One solution to this problem is to restore degraded or significantly underproductive lands. Although estimates vary, a key study last year published in the Proceedings of the National Academy of Sciences found that somewhere between 600-700 million acres of degraded cropland has been abandoned over the past century, and a huge amount of that land (about four times the size of Texas) could be brought back into production.
4. Renewable Energy—Boom or Bust
Global investment in renewable energy is already approaching global investments in fossil fuels. Could 2012 be the year in which renewable energy investment surpasses fossil fuels?
This depends in part on two issues. First is the effect of the shale gas boom.

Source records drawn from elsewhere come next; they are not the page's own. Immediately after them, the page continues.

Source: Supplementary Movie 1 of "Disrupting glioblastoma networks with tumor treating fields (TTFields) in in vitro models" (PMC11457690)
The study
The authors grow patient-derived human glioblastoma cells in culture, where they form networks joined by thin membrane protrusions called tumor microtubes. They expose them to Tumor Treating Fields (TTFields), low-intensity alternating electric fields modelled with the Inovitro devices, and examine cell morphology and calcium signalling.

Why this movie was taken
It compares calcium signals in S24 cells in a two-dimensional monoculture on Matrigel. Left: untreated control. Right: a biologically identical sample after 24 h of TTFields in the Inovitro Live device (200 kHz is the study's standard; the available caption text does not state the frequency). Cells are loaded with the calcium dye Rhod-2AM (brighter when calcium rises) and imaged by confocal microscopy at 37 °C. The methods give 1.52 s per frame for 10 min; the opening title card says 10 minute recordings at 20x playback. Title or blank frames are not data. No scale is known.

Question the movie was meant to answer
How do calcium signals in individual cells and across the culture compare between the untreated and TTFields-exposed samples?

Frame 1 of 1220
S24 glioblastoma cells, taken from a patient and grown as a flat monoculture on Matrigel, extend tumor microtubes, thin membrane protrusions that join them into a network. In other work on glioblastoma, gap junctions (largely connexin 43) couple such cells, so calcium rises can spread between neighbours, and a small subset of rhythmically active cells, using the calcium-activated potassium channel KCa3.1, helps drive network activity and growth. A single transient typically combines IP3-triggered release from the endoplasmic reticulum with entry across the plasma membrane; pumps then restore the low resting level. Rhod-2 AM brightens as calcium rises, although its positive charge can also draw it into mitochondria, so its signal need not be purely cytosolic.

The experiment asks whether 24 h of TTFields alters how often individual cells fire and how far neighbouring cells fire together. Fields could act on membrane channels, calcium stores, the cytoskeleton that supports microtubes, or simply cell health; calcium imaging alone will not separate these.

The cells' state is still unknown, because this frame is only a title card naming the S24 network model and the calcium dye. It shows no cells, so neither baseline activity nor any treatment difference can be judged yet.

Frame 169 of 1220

Abundant, cheap shale gas may make it even more difficult for renewables to break into the market.
Second are government policy decisions, especially in the U.S., China, Germany and India. These will likely determine the scale of future investment in renewable energy. Will countries commit to steady and well-telegraphed renewable policies, as Germany has done successfully over the past few years, or will they cut renewable support under political and fiscal pressures?
In June 2012, more than 40,000 people are expected to convene for the Rio+20 Conference in Brazil. This is the fourth historic global environmental summit, following Stockholm in 1972, Rio in 1992, and Johannesburg in 2002. But, with just six months to go, vision for the conference is only now beginning to emerge. I am therefore doubtful that major breakthroughs will emerge from the official process. That said, we may see exciting action emerge from the bottom up—via a subset of governments or from civil society or from the business sector or a combination of them.
For example, we expect to see governments make commitments to energy access, and around water security, food security and governance. If so, we could see some significant developments in Rio.
When we look to 2012, we see that a movement toward sustainability is underway in many places around the globe. It is collapsing the boundaries between economics and environment, and is re-defining concepts of what constitutes quality of life and national security. We observe it is being driven not just by altruism, but by necessity—long-term business strategies, political calculations, re-valuing natural resources and in many instances survival for many people.